You don’t buy cherries when they’re expensive.  There just isn’t any point.  When they’re cheap you buy a lot of them.  The first few batches are too sour.  Underripe.   You bite down on them with your upper teeth at the edge of the stem so that your incisors sheer down the side of the pit.   Cherry pit poison scrapes onto your teeth and you like it.  You bite off half the cherry, eat it, then use your teeth to bite the pit out of the other half.  There’s juice on your fingers, it’s staining under your fingernails.  With the really ripe ones you find stray dots of juice like blood spatter at a crime scene.  Then, like a magic trick, you spit out the pit at the same time you eat the other half of the cherry.  A switcheroo.   And toss the pit away into the trash while you swallow.

Cherries rot from the inside out.  At least, the ones you trick yoursel into eating.
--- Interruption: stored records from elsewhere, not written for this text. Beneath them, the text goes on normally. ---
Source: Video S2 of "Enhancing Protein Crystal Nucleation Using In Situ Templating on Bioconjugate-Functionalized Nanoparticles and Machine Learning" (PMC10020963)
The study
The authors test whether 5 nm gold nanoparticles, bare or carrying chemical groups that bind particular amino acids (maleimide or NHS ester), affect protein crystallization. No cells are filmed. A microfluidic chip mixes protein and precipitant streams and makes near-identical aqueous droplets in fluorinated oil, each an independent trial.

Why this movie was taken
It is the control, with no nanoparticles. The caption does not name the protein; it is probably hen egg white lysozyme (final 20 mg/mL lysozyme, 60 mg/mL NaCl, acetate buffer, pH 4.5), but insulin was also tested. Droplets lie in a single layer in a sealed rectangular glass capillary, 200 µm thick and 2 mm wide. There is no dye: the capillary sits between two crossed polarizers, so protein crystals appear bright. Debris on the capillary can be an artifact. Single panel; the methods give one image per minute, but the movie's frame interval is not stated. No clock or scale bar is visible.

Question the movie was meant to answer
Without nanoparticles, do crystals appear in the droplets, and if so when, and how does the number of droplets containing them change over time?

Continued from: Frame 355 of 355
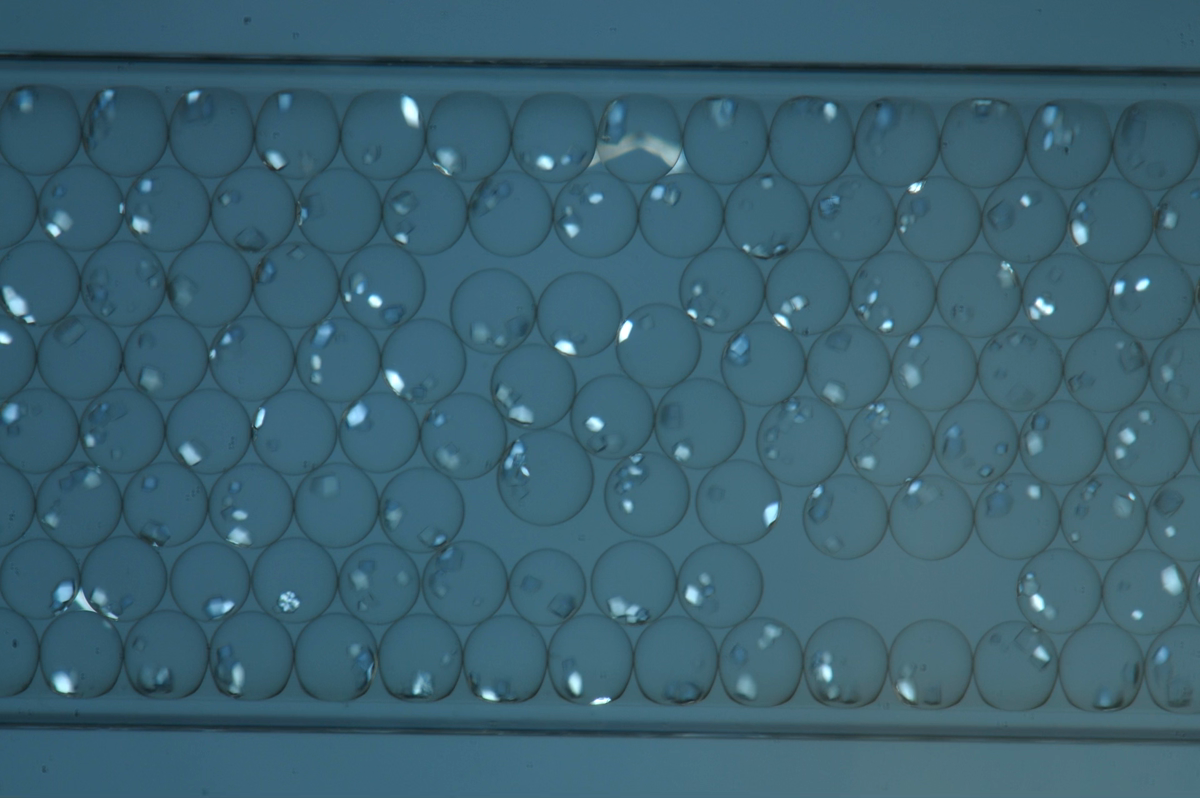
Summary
Each droplet is a separate supersaturated protein solution, probably lysozyme. Its molecules must first assemble by chance into an ordered nucleus, which then grows by taking up dissolved protein. Crystals become visible because their lattice is birefringent, though some look dark at first.

No crystal is detectable through frame 52. Two emerge between about frames 82 and 90 and travel with their droplets. Of about 105 droplets largely in view, at least four are positive at frame 137 and about sixteen at frame 156. Crystallisation then surges, to about half at frame 190, roughly 65 to 80 droplets at frame 210, all but one at frame 255 and all by frame 300. Crystals keep growing after that, but more and more slowly: total bright crystal area rises by about two fifths from frame 255 to 300, a tenth more by frame 332 and then only a few percent, as expected near the solubility limit. Droplets do not visibly merge, supporting separate trials. If frames are one minute apart, which is unconfirmed, crystals appear after about 1.4 hours, half the droplets are positive near 3.2 hours, and nearly all by about 4.2 hours.

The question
Yes: protein crystallises without nanoparticles, after a long lag. Frames 1 to 52 show none, frames 82 to 97 the first two, frames 156 to 255 the steep rise, and frames 255 to 355 a plateau at essentially every droplet.

The movie answers clearly whether crystals form and how the count changes, but only partly when. Elapsed time is uncertain, detection lags nucleation, faint bodies make mid-movie counts approximate, and some droplets leave the field early. Two fixed bright bodies are debris and are excluded. Brightness alone does not identify the protein, although sodium chloride crystals are optically isotropic and should stay dark. In the companion movie with NHS-functionalised gold, bodies appear within its first ten frames, but the time before filming is not stated, so this comparison alone does not prove an effect of gold.

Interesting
1. The chance that a clear droplet becomes positive rises from well under 0.1% per frame before frame 97 to roughly 1 to 2% between frames 156 and 210 and about 8% after frame 210. Variable growth delays before detection, or a rising nucleation rate through cooling or water loss, could explain this. Mean droplet radius changes by less than about 1% from frame 130 to 300, so any water loss is small. The rise is fairly certain, its cause unknown. Logging temperature and using higher magnification would help.

2. At frame 156, when only about 15% of droplets are positive, about five of sixteen positives already hold several bodies, whereas independent nucleation at one uniform rate would give about one. Positive droplets also touch each other about twice as often as random placement predicts, an excess that is weak by frame 190. Secondary nucleation or small differences between droplets could contribute; I am moderately confident of the excess of multiples, less of the clustering. Filtered protein, seeded droplets and a record of droplet order could test it.

3. The first crystal cluster becomes a multi-lobed rosette that grows to about 55 µm by frame 170, then almost stops and gains no clear companion, unlike its neighbours' compact crystals. It may be intergrown crystals from one disordered nucleus or impurity, in a droplet depleted early. This is one example, so confidence is low. Repeats scoring early-crystal shape, plus diffraction, could test it.

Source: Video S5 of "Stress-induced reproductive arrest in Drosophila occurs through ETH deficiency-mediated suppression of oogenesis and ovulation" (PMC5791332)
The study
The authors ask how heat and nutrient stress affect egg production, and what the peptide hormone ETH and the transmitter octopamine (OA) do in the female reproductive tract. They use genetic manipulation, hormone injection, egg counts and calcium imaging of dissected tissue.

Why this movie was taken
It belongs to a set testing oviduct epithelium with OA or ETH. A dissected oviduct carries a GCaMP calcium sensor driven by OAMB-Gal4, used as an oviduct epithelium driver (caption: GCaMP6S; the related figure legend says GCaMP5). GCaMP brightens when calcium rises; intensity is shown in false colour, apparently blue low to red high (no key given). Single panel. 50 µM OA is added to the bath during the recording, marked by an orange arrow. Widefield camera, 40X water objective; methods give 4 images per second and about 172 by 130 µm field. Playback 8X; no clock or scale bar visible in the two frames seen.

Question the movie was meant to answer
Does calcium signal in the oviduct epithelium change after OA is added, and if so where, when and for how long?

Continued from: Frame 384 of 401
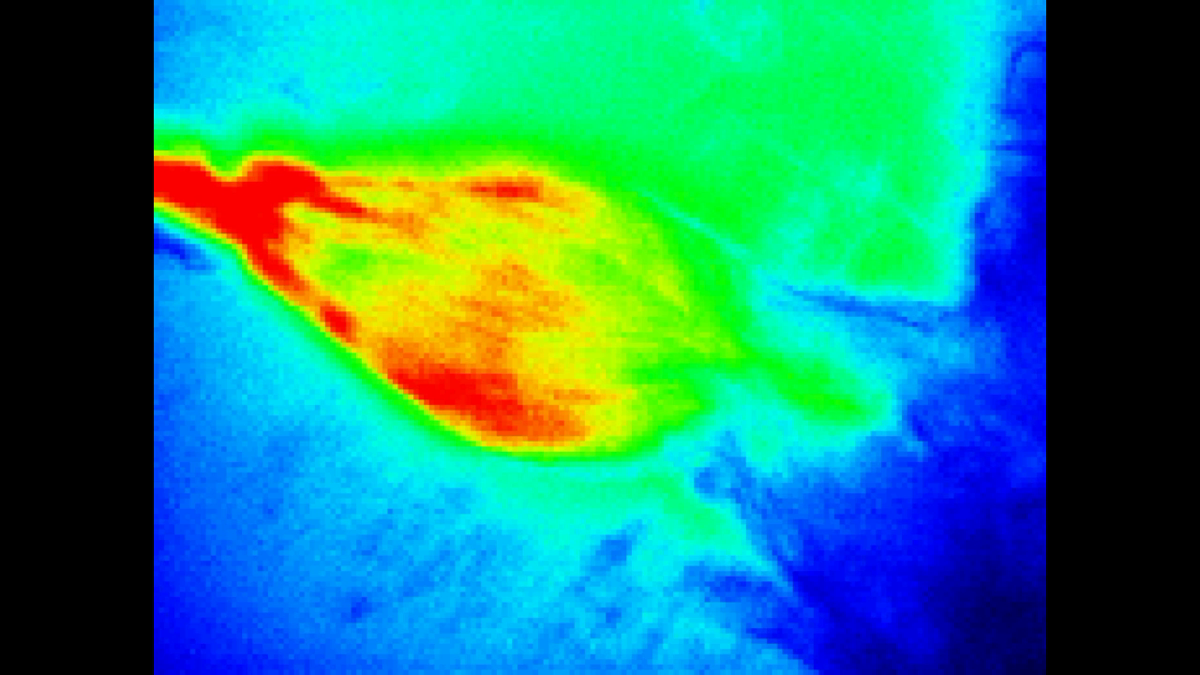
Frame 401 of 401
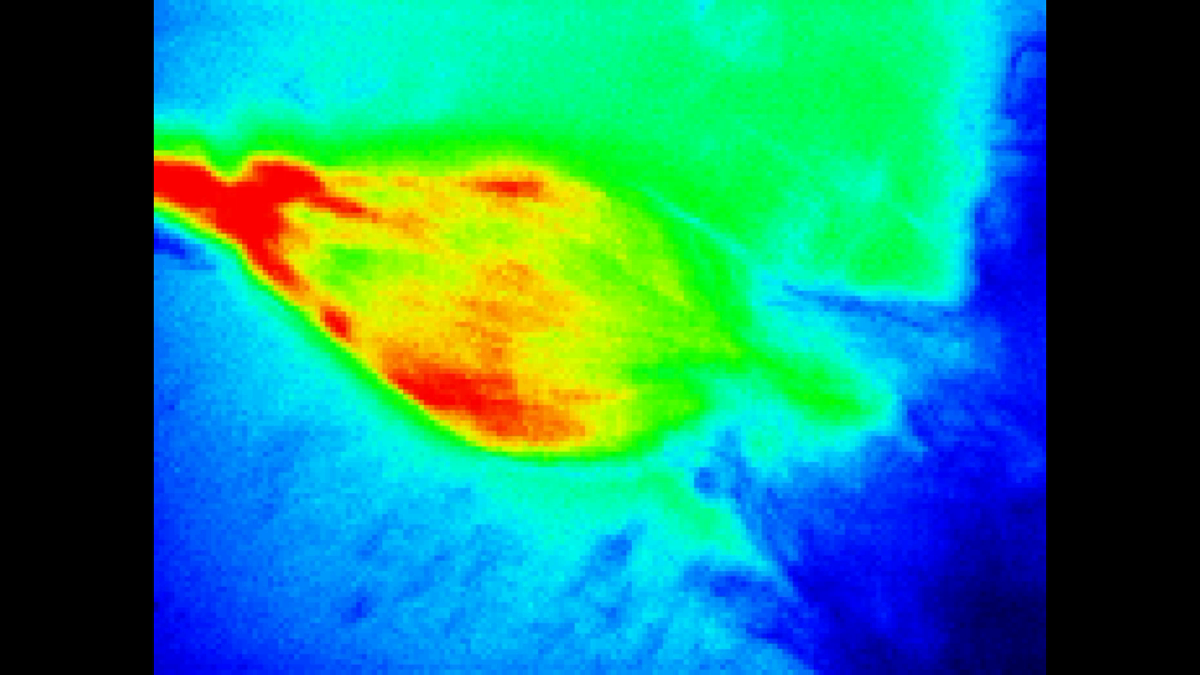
The oviduct wall is still raised in calcium when the recording ends, about 43 seconds after onset if every image was kept, and it is clearing only slowly. Over these last 4 seconds, GCaMP signal slips slightly in the strongest patch along the free edge, whose saturated zone thins a little, while the middle folds barely change. The pumps therefore probably lead a persistent supply by only a small margin, as expected if weakened OAMB signalling or calcium entry continues. The lengthwise creep has stopped, and the narrow arm and broad sheet hold steady; the segment ends about 58 µm wide, some 6 µm or a tenth wider than at the calcium peak.

Across the movie, a quiet wall answered octopamine with a broad, fast rise, a plateau of about 5 seconds, and a slow, incomplete fall during which it widened. The full duration is unknown because recovery was not recorded. The response fits functional OAMB in the epithelium, but without a vehicle control or receptor loss here, neither a direct epithelial action nor OAMB itself is proven, and secretion and ovulation were not measured.

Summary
Octopamine from nerves acts on the oviduct's epithelium and muscle. Earlier work links epithelial OAMB to ovulation through calcium and CaMKII (PMC2650798), and OAMB couples to Gq and phospholipase C (PMC11725921). Times assume 4 images per second with every image kept.

For about 52 s the oviduct wall rested, with no waves or flashes; only the very bright spot crept upward, perhaps from slow focus drift. The addition label appeared around frame 207. At about 55 s the whole field, background included, shifted by up to 0.4 µm, probably as octopamine entered. Near 57 s calcium rose, first in the middle of the segment and toward the broad sheet, then at the free edge, covering most of it within half a second. It climbed in two surges and reached a plateau from roughly 61 to 66 s, probably because release plus entry matched removal, though display saturation hides the true peak. Calcium then fell slowly and was still well above rest at 100 s. The narrow arm responded weakly, and the broad sheet stayed near baseline. The segment crept lengthwise, then stopped, and widened by about a tenth as calcium fell.

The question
Yes, calcium signal rose in the oviduct wall after octopamine addition, and the movie answers this partly. Frames 1 and 209 show rest, 227 to 229 the onset, 233 the climb, 246 to 265 the plateau, and 272 to 401 the decline. The rise was strongest along both edges, through the middle and at the narrowed end. It lasted at least 43 s; its full duration is unknown because recovery was not recorded.

The delay from label to rise is about 5 s, but from the field disturbance it is under 2 s. The dose is unclear: 10 µM on screen, 50 µM in the background. Widefield cannot assign all the signal to epithelium. In the companion ETH movie, oviduct wall shows small spontaneous calcium patches before treatment, but nothing here before octopamine resembles this broad, lasting rise. Without vehicle or OAMB-loss controls the movie does not prove the cause.

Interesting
1. Calcium spread from the middle to both edges within about half a second, dipped in the middle, then surged again (frames 227 to 233). This could mean near-parallel receptor activation, fast coupling between cells, or different depths. It is roughly 100 times faster than IP3-receptor waves in fly wing discs (PMC4980486). I am fairly sure of the speed, not the mechanism. Faster confocal imaging with local octopamine puffs, with and without gap junction block, would test it.

2. The same zones stayed strong or weak during the later rise and the fall (frames 233 and 401). Cells may differ in OAMB or calcium handling, but sensor level or tissue thickness could explain it. I am moderately sure of the pattern. A co-expressed calcium-insensitive fluorophore and OAMB tagging would help.

3. After octopamine the segment travelled about 10 to 12 µm toward the narrow arm, and from the plateau to the end it widened from about 52 to 58 µm. The oviduct's muscle is circular only (PMC1526757), so widening could be its relaxation, or fluid filling the lumen, while the travel needs a pull from elsewhere or bath drift. I am sure of the travel and fairly sure of the widening, not of the cause; flattening or rotation could mimic it. Vehicle addition, with muscle labelled and calcium imaged separately, would test it.

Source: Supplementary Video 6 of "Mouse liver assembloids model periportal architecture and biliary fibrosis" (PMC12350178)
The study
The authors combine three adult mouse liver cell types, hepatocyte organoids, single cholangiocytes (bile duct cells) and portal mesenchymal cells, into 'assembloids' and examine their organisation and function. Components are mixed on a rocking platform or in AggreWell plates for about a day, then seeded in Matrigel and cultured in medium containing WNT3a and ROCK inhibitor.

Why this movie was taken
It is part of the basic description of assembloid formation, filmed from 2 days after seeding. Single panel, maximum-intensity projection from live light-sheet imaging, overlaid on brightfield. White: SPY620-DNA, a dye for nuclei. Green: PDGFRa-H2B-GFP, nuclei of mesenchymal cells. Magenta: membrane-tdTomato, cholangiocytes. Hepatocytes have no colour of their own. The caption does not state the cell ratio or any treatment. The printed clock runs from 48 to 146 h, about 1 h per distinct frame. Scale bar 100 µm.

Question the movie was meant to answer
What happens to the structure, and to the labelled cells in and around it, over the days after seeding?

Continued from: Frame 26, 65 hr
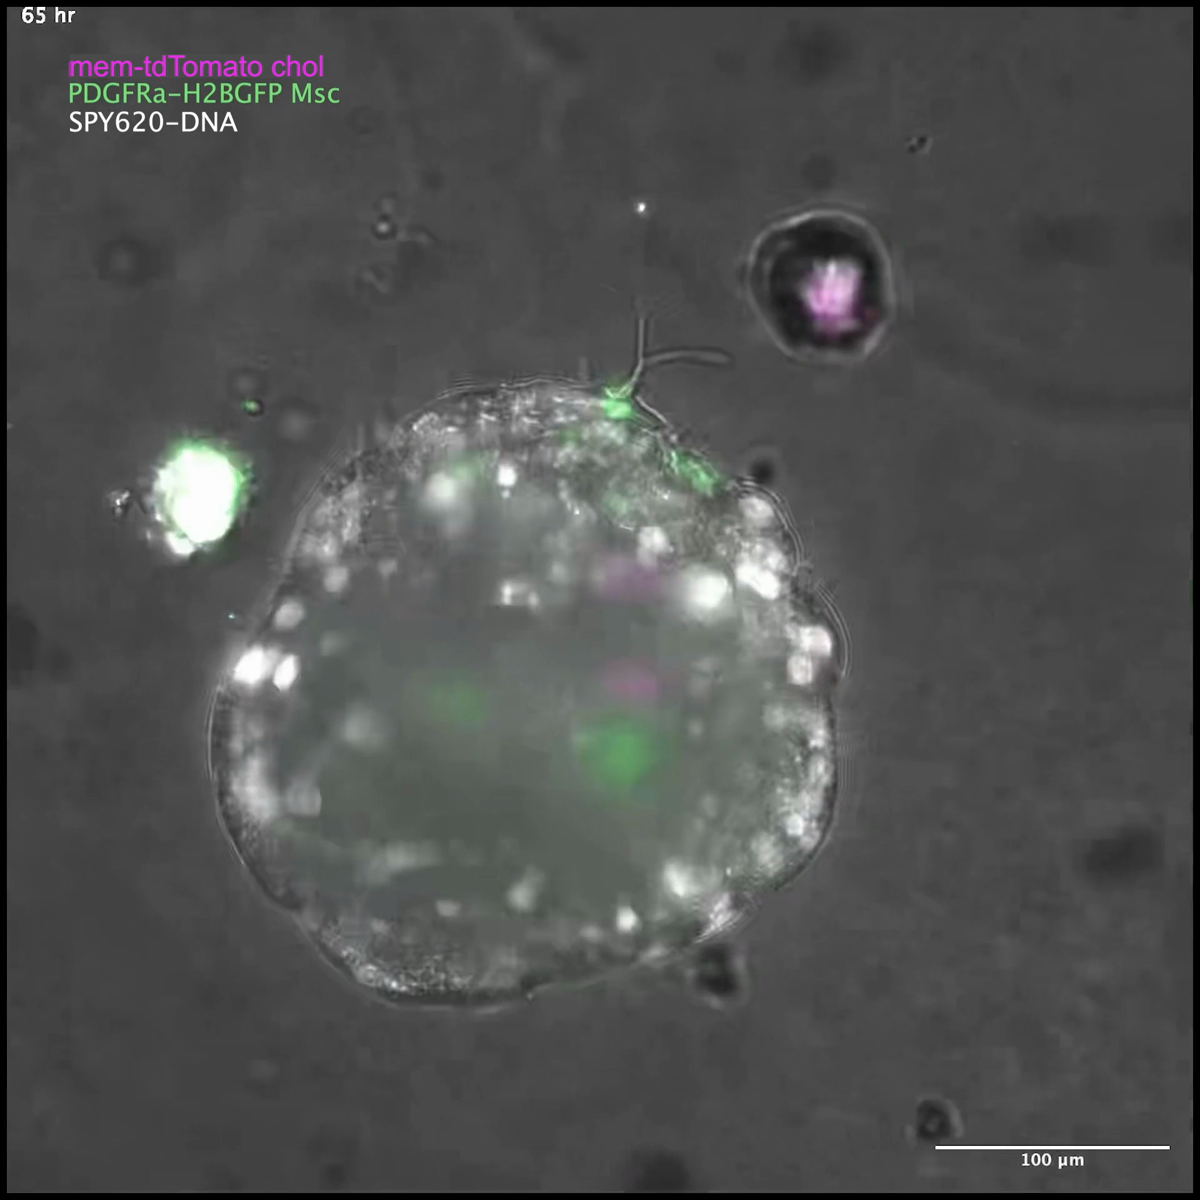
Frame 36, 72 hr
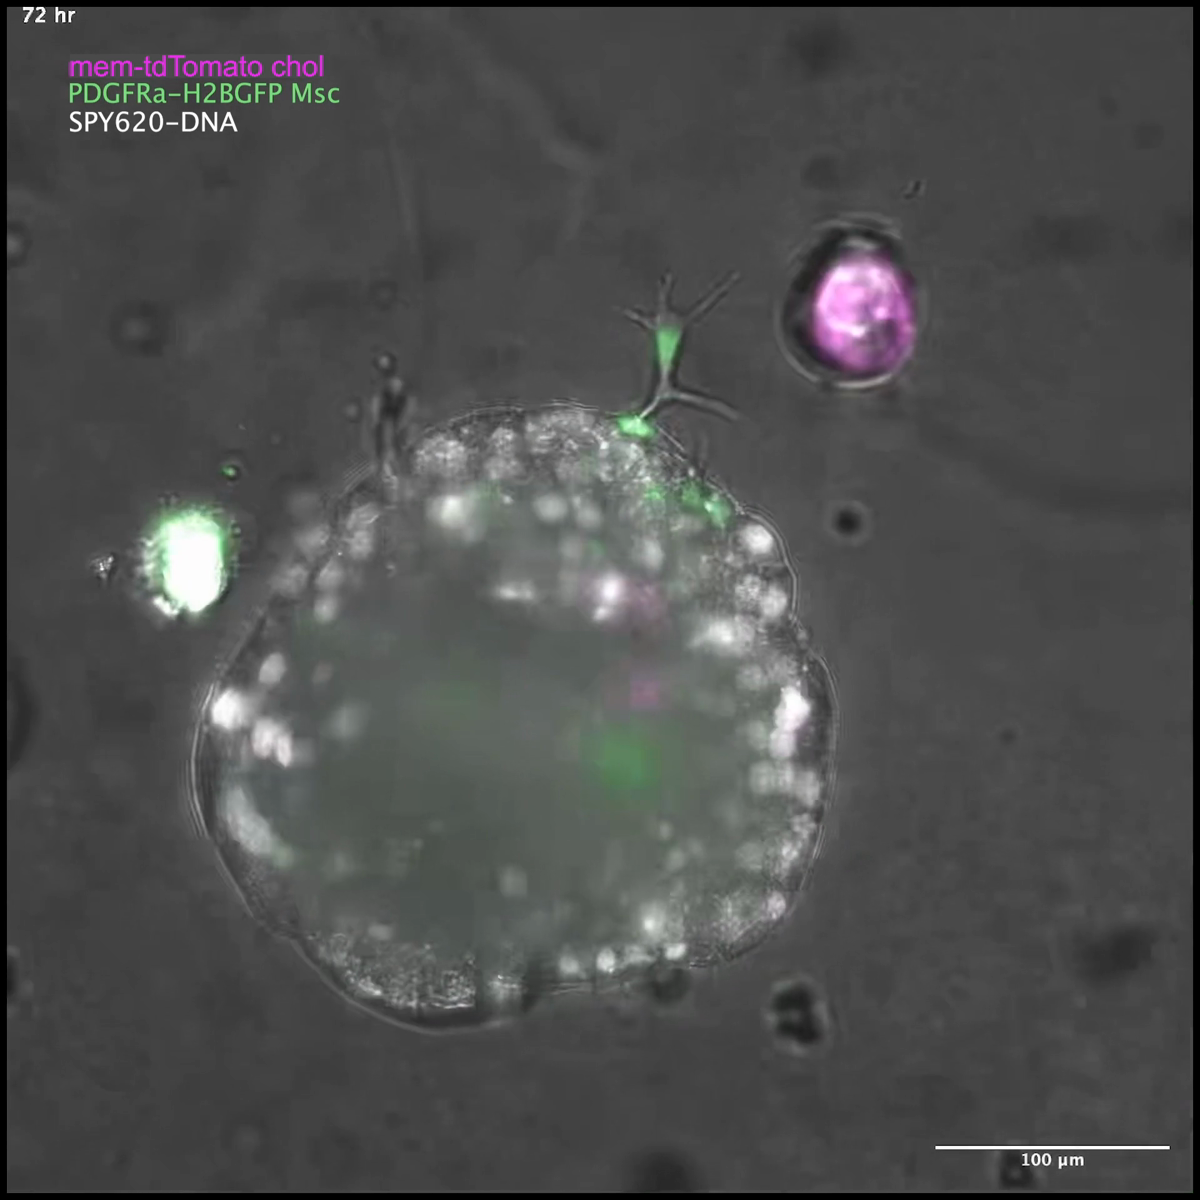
A mesenchymal cell leaves the hepatocyte surface and moves into the gel. From about 69 h, PDGFRa-H2B-GFP signal enters the process built earlier, and by 72 h an elongated, wedge-shaped nucleus sits in its shaft, about 35 µm from the nucleus still at the surface. This is probably nuclear translocation along an established leading process, with the nucleus squeezed by the narrow passage. Ahead of it, the tip splits into several thin arms, which probably probe the matrix.

I earlier said the nucleus stayed behind; two overlapping nuclei, or a division missed between frames, could supply the one that left. Because H2B-GFP marks nuclei only, its arrival is the best evidence yet that the process is mesenchymal. The arms still diverge, and none reaches the satellite. A second outgrowth rises from the shoulder facing the mesenchymal clump, reaching roughly 40 µm as parallel shafts by 69 h and looking beaded by 72 h. No GFP nucleus is visible in it, so its identity is open, but outgrowth is not confined to the cholangiocyte side.

In the satellite, tdTomato again fills most of the body by 69 h, which argues against lasting cell collapse. The mesenchymal clump keeps its gap, and the hepatocyte mass does not measurably grow.

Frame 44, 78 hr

The rot that lies along the pit tastes dry and tannic, like mummy flesh, and you can fool yourself into eating two or three before you have to stop, because your body is in revulsion of your betrayal.  Poison.   You’re eating poison, you know.  If you don’t stop this instant I will vomit this back up, I don’t care that you’d need to eat a ton of these in order to be in actual danger, young lady, I’ve had enough of this…

Then you retch.

And that’s the end of the cherry season, and you’re back to hating all food balloons, everywhere, except the ones like ikura eggs that go crunch between your teeth.  Even orange slices are iffy sometimes.  But that glorious cherry season.  Every year.  You push it as far as you can go.  To the point of feeling the rotten cherry slide back up your throat.